--- START ---

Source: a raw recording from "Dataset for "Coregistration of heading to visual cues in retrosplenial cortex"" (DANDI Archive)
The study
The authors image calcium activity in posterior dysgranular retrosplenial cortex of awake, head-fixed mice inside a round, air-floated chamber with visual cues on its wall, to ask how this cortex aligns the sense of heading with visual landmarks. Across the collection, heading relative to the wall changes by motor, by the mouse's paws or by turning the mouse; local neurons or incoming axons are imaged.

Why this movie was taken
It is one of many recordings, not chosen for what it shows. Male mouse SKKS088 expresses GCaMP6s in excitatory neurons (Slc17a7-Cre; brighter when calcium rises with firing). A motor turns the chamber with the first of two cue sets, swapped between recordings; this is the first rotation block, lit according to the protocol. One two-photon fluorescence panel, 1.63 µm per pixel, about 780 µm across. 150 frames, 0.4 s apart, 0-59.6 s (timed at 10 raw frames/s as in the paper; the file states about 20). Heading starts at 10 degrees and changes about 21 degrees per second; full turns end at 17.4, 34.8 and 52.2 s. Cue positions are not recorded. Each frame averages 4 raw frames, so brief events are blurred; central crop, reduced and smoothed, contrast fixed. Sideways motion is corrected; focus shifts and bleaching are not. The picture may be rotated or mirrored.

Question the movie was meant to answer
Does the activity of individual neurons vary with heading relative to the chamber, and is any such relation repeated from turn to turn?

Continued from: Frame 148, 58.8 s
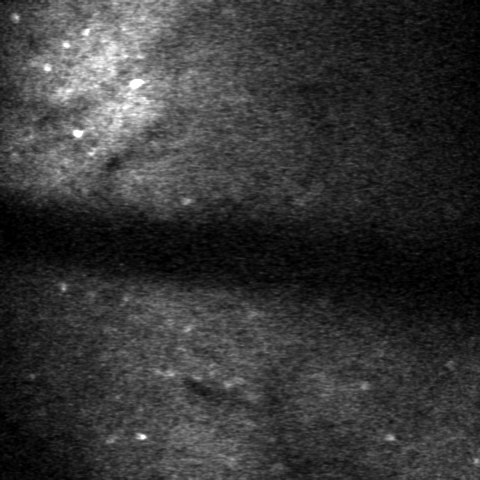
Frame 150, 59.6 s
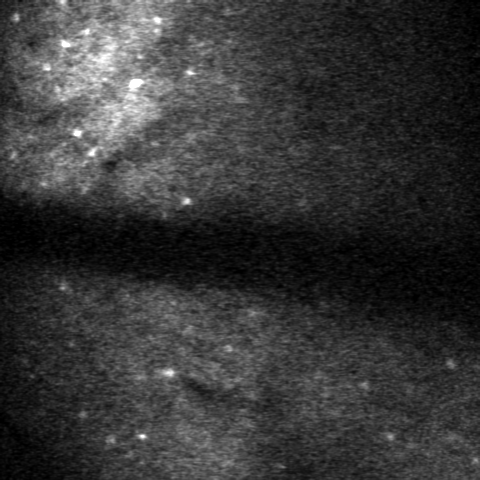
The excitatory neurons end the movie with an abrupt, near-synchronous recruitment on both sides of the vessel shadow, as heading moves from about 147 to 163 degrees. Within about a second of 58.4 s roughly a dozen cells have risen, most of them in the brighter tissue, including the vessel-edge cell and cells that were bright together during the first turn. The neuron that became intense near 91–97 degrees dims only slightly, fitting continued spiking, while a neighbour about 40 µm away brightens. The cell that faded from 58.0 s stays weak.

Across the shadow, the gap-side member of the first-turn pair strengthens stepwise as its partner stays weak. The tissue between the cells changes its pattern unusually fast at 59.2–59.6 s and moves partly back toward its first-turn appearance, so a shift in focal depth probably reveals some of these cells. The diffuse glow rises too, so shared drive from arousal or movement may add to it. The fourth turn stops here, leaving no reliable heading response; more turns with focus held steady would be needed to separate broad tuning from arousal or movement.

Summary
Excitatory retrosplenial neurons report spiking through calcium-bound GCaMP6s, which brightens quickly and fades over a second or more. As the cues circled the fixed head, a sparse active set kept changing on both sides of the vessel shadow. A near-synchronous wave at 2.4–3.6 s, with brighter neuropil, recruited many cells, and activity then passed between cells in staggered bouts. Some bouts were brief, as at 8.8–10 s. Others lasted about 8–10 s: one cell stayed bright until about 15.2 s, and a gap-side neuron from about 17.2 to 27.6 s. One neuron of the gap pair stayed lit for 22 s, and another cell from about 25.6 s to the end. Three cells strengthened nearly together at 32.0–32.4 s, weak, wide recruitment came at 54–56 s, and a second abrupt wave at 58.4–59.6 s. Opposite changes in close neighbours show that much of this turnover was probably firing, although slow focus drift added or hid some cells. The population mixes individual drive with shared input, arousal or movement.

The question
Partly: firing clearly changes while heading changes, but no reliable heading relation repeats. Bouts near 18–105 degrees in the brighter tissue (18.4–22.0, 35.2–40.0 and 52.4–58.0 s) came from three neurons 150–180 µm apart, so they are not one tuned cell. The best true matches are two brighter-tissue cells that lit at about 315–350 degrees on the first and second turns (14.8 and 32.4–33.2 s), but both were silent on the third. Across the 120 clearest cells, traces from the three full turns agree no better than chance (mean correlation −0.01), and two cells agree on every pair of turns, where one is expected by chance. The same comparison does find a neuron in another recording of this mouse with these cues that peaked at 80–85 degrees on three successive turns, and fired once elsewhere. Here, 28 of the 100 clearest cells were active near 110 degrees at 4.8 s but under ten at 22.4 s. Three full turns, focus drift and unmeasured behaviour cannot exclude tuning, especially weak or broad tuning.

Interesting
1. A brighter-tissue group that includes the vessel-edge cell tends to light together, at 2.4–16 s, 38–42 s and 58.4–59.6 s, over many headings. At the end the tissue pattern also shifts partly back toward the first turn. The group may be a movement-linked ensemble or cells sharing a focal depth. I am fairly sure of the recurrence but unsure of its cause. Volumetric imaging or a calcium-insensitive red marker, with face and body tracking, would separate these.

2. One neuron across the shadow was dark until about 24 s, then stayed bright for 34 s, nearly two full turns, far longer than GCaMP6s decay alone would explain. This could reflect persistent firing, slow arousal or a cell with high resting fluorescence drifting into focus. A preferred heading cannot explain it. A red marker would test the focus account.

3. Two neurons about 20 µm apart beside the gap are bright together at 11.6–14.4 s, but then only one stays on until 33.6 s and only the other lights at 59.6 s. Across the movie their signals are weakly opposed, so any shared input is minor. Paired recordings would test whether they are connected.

--- END ---

- _INSTRUCTIONS TO FOLLOW_
Pick out each line above that includes "motor" and show it.

- _ANSWER SPACE_
The authors image calcium activity in posterior dysgranular retrosplenial cortex of awake, head-fixed mice inside a round, air-floated chamber with visual cues on its wall, to ask how this cortex aligns the sense of heading with visual landmarks. Across the collection, heading relative to the wall changes by motor, by the mouse's paws or by turning the mouse; local neurons or incoming axons are imaged.
It is one of many recordings, not chosen for what it shows. Male mouse SKKS088 expresses GCaMP6s in excitatory neurons (Slc17a7-Cre; brighter when calcium rises with firing). A motor turns the chamber with the first of two cue sets, swapped between recordings; this is the first rotation block, lit according to the protocol. One two-photon fluorescence panel, 1.63 µm per pixel, about 780 µm across. 150 frames, 0.4 s apart, 0-59.6 s (timed at 10 raw frames/s as in the paper; the file states about 20). Heading starts at 10 degrees and changes about 21 degrees per second; full turns end at 17.4, 34.8 and 52.2 s. Cue positions are not recorded. Each frame averages 4 raw frames, so brief events are blurred; central crop, reduced and smoothed, contrast fixed. Sideways motion is corrected; focus shifts and bleaching are not. The picture may be rotated or mirrored.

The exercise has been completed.